● Assignment
Within the entries below, please return exactly the lines from the one with "At clock 0, presumably" through the one with "The swelling label", leaving out any pictures.

(Data records)
%%

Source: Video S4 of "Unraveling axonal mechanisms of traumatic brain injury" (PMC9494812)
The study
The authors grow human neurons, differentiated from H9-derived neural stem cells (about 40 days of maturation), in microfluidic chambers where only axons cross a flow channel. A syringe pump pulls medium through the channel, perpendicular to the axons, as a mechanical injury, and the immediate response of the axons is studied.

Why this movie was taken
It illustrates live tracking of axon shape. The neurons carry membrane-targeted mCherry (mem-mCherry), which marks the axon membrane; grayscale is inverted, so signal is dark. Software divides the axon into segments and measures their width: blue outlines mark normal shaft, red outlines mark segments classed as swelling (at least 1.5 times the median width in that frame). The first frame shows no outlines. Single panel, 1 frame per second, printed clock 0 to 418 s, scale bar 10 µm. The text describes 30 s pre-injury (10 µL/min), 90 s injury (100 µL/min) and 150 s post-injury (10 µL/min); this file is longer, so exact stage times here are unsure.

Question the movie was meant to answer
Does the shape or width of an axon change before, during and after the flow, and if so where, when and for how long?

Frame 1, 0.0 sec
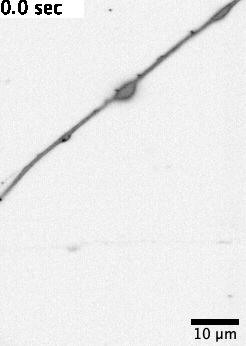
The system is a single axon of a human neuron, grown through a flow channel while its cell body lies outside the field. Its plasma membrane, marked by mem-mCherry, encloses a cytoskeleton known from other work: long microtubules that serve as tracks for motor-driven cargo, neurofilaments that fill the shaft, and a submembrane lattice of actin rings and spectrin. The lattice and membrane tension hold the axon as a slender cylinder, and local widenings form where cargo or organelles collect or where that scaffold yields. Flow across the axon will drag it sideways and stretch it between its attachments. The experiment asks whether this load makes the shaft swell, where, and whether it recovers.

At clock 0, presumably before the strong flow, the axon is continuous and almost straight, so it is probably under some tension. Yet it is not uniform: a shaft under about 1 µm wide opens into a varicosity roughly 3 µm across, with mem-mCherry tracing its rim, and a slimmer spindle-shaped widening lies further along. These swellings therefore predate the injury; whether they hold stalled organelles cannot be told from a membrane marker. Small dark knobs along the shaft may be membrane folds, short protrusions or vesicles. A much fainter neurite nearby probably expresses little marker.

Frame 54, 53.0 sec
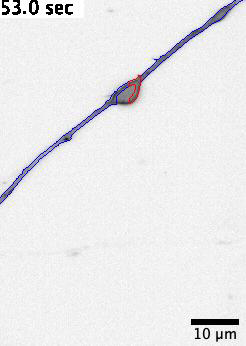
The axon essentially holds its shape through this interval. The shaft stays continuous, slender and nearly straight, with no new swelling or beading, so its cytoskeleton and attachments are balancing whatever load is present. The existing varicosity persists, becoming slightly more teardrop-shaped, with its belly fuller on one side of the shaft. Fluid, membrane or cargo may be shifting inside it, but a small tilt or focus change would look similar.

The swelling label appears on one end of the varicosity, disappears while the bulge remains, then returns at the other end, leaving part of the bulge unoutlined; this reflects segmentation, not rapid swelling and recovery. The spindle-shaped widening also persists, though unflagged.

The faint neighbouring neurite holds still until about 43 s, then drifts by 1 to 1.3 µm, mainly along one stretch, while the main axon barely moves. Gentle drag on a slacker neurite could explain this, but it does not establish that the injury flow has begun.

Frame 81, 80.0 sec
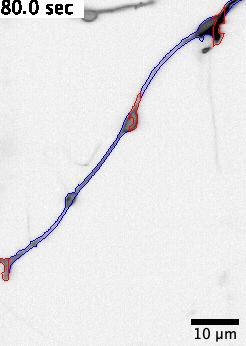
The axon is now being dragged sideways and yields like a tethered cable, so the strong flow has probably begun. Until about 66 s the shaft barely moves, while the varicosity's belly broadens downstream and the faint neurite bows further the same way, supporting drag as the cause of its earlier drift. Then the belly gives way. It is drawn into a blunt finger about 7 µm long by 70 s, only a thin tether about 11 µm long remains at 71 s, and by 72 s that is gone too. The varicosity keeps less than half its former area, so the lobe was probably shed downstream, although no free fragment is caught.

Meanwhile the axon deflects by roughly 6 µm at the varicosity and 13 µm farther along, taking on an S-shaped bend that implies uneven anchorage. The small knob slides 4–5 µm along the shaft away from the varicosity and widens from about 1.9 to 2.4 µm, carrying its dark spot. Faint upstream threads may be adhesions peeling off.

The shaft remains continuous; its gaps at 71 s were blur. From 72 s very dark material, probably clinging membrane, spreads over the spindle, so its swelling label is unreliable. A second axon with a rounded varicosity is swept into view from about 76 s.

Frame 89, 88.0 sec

%%

● Task answer
At clock 0, presumably before the strong flow, the axon is continuous and almost straight, so it is probably under some tension. Yet it is not uniform: a shaft under about 1 µm wide opens into a varicosity roughly 3 µm across, with mem-mCherry tracing its rim, and a slimmer spindle-shaped widening lies further along. These swellings therefore predate the injury; whether they hold stalled organelles cannot be told from a membrane marker. Small dark knobs along the shaft may be membrane folds, short protrusions or vesicles. A much fainter neurite nearby probably expresses little marker.

Frame 54, 53.0 sec
The axon essentially holds its shape through this interval. The shaft stays continuous, slender and nearly straight, with no new swelling or beading, so its cytoskeleton and attachments are balancing whatever load is present. The existing varicosity persists, becoming slightly more teardrop-shaped, with its belly fuller on one side of the shaft. Fluid, membrane or cargo may be shifting inside it, but a small tilt or focus change would look similar.

The swelling label appears on one end of the varicosity, disappears while the bulge remains, then returns at the other end, leaving part of the bulge unoutlined; this reflects segmentation, not rapid swelling and recovery. The spindle-shaped widening also persists, though unflagged.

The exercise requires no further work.